崔鈺又瞥了他一眼,道:“你不必急着說話,把話放慢一點,就不會顯得口吃了。”
崔長儒垂眉,惜字如金:“哦。”
崔鈺拍拍身側的空位,示意他坐下,道:“你知道你親事成了麼?”
崔長儒臉一紅,低下眉:“嗯。”
崔鈺十分八卦地追問:“王家千金是怎麼遇上你的?”還非他不嫁,着實稀奇。
少年十分拘謹,手指尖無措地絞着,吐字依舊簡潔:“拜師門時。”
他這麼惜字地說話,確實將口喫的毛病被掩去了,崔鈺只能艱難地猜測他話中的意思:“你是說,你出門拜師時遇上她的?”

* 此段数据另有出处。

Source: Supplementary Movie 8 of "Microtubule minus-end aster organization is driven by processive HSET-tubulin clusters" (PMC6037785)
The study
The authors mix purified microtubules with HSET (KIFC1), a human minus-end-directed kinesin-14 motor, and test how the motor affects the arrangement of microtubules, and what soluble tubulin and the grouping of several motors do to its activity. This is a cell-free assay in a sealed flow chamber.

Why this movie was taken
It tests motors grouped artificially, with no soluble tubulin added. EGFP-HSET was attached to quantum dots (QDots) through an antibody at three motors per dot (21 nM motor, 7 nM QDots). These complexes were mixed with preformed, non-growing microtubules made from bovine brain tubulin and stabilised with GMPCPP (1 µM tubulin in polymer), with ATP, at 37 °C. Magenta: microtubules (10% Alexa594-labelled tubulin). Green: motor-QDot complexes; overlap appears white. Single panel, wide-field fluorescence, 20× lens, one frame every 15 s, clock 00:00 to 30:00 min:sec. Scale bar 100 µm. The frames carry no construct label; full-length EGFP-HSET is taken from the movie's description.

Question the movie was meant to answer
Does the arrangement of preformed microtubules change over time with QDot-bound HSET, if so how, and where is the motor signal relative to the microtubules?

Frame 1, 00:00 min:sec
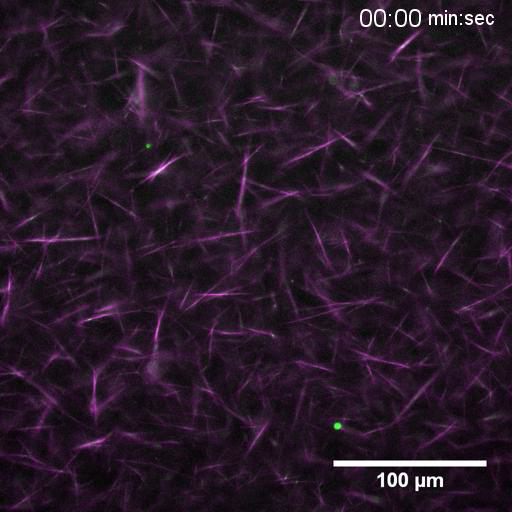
HSET is a kinesin-14 dimer. Its motor heads step toward microtubule minus ends using ATP, while its tail holds a second microtubule, so it can crosslink filaments, slide them and, in other assays, gather minus ends into asters. A lone HSET dimer mostly diffuses back and forth on a microtubule, and it becomes processive when several dimers act together (PMC13265731). Tethering about three to a QDot should therefore turn diffusion into directed travel: in this study's single-filament movie, HSET-QDots run one way along GMPCPP microtubules and stay at one end. GMPCPP stops these microtubules from growing, and no soluble tubulin is added, so any large-scale rearrangement should come mainly from transport and crosslinking rather than new polymer.

At the start, the microtubules form a sparse, disordered network with no shared orientation and no obvious asters. Many are probably already bundled: straight, tapered streaks reach roughly 20–50 µm, longer than typical single GMPCPP microtubules, and some splay or meet in V-shapes. Crosslinking therefore probably began before the first frame, since mixing precedes imaging. Motor-QDot signal overlaps some bundles weakly and unevenly, with brighter overlap along a few of them, but it has not gathered into shared foci. Two intense motor spots lie apart from prominent bundles and are probably aggregates. Filament polarity is unmarked, so minus ends cannot yet be identified.

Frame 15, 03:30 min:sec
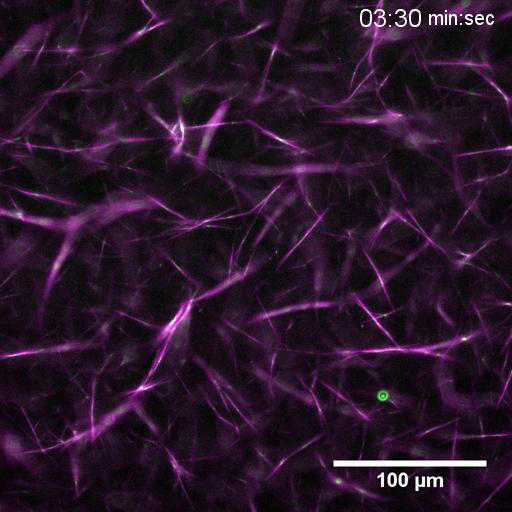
The QDot-bound motors are probably pulling the scattered filaments into a connected, coarser network. By 01:15 neighbouring short bundles have begun to meet, and on the left a shallowly curved bundle gains a side arm by 01:45. That junction persists as a branched, Y-shaped structure, with arms tens of micrometres long. Near the centre, separate bundles link into a chain well over 100 µm long. Fine filaments thin out and darker gaps open between bundles, as expected if existing polymer is being gathered; defocus exaggerates the width of some bundles.

A complex with several motors can hold two or more microtubules at once, so walking heads could slide, align and zip them together. Motor signal remains patchy along bundles but is now brighter at some junctions and convergence points, including a small knot of bundles in the upper left. This could be early minus-end clustering, but simple crosslink accumulation would look similar, and no clear radial aster has formed. During the first two minutes the whole field also slides one way by roughly 20 µm and carries the bright aggregates with it. That common movement is bulk flow, so the evidence for motor action is the changing contacts and spacing between bundles, and the aggregates seem not to organise the network.

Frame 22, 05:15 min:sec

她弟弟可宅了,當世宅男,無事基本不出門,只是閒在家裏鑽研木工,倒還鑽研出門道來了,竟讓眼高於頂的公輸聞誇讚,收他爲弟子。
崔長儒點頭,比劃道:“問路。”
說着,他又低下了頭。
他很少出門,只是在聽說了公輸聞的名號之後才肯邁出大門拜師。
只是他不認路,又內向拘謹,好不容易逮着一個姑娘想問個路,卻先教她那嬌媚的模樣給晃花了眼。
她的模樣確實漂亮,眉如細柳,眼波流慧,整個人清麗的如映煙淡月,顰蹙之間具是風情。
崔長儒很少接觸女人,接觸的最多的就是母親和姐姐。
陌生女人倒是頭一遭接觸,他登時緊張不已,口喫的毛病又犯了,結結巴巴纔開口問人家路線。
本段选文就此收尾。